Quest’anno la pratica è stata messa nero su bianco: Roma e Juventus (ma nelle ultime ore anche il Milan) hanno siglato un accordo con Trenitalia per l’utilizzo del Frecciarossa come “treno ufficiale” per la stagione 2012-2013. In ambo i casi l’intesa prevede per le Ferrovie diritti di visibilità allo stadio e sui siti internet dei club.

Nei comunicati si legge che “dalla partnership è previsto lo sviluppo di importanti sinergie e iniziative di comarketing”. L’alleanza consentirà di offrire ai tifosi “possibili agevolazioni di viaggio, attualmente allo studio”. Sconti e promozioni sul prezzo dei ticket, per farla breve. Resta da capire per chi (abbonati, tesserati?) e soprattutto per quali tipologie di treni: se i costosi Frecciarossa e Frecciargento, o i soliti Intercity e Regionali.
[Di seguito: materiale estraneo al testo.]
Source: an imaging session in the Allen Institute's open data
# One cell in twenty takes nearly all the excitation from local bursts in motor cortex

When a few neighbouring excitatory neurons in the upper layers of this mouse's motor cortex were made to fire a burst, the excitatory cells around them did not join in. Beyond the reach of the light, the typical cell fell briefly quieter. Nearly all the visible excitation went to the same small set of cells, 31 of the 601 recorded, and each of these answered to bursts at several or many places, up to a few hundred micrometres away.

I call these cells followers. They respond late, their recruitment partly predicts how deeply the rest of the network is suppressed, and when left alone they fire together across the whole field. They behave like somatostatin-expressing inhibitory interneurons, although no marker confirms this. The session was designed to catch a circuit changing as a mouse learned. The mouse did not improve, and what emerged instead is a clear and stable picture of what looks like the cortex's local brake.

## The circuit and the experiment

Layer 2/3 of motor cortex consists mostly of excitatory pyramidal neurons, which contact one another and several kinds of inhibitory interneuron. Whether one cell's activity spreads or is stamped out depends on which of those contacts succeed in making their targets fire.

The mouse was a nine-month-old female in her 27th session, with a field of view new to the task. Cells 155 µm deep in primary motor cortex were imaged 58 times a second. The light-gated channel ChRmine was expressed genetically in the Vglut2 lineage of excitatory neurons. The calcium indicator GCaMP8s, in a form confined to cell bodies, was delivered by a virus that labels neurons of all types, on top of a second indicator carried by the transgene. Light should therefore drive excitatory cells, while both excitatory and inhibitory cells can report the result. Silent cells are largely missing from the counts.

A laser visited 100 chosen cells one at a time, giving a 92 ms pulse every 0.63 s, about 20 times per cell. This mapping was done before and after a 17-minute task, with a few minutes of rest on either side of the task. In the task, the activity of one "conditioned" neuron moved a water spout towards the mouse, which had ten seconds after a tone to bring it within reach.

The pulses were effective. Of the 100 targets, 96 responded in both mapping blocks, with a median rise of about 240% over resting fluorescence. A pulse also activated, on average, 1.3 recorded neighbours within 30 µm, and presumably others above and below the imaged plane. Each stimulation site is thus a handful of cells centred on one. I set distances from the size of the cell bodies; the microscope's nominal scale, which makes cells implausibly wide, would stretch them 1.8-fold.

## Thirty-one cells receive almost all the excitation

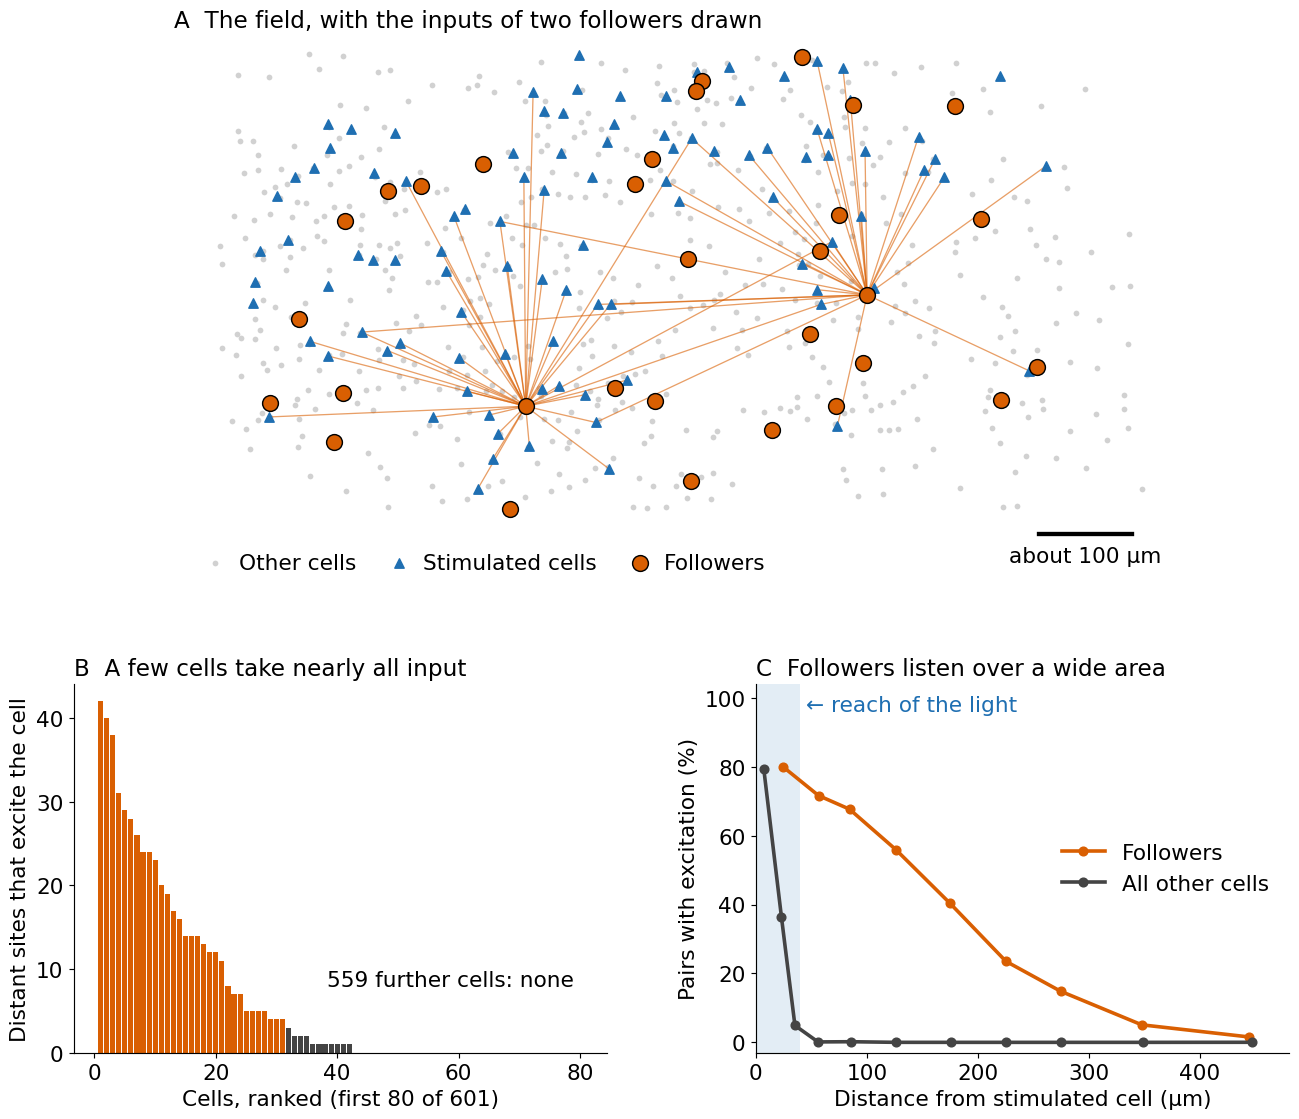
Direct activation by light faded out by about 40 µm. Beyond that distance there were some 59,000 pairings of a site with a recorded cell, and 537 of them showed excitation in both mapping blocks, where noise would produce about six and shuffling the sites about 90. Of those 537 links, 521 (97%) ended on the 31 followers, defined as cells excited from at least four distant sites. The median follower answered 14 sites and the most receptive answered 42. In contrast, 559 cells answered none.

Between 40 and 200 µm from a site, followers were excited in 54% of pairings and all other cells in 0.06%. For followers the share fell gradually, from 69% within 100 µm to 19% at 200–300 µm and 5% at 300–400 µm. A typical link raised the follower's fluorescence by 46%. Seen from the sending side, 95 of the 100 sites recruited at least one follower, and the median site recruited five in this one thin plane.

The most telling comparison is with cells known to be excitable by the laser, and so presumably excitatory. Among 69 strongly driven targets, not one was reproducibly excited from another, distant site, in 6,744 opportunities.

The split is not a product of how the cells were chosen. Followers picked from the first block alone were nearly the same cells (30 of 31), and they took 88% of the distant responses in the second block. Nor were they simply the easiest cells to see: 157 other cells with signals at least as clean as the median follower's had four links between them. The responses belonged to the cell bodies, with almost nothing in the surrounding background.

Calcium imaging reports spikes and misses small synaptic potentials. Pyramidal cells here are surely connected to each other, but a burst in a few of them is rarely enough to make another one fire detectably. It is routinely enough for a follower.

Intanto balza all’occhio la scelta dei club, Juve in primis, caduta su Trenitalia invece che su Ntv. Stupisce non vedere i bianconeri a bordo di Italo, magari accompagnati nel viaggio inaugurale da Luca Cordero di Montezemolo, presidente della Ferrari (gruppo Fiat) nonché amico di lunga data della famiglia Agnelli.

A Torino è arrivata prima Trenitalia e qualcuno già evoca la recentissima guerra tra Della Valle (azionista Ntv al 33,5%) e Marchionne sul caso Fiat. Un motivo in più perché Italo possa chiedere asilo a Firenze dove Jovetic e compagni hanno già fatto uso del nuovo treno per la partita a San Siro contro l’Inter. Una partnership coi viola sarebbe ben accetta da entrambe le parti andando a rinfocolare la rivalità Juventus-Fiorentina, quindi Frecciarossa-Italo.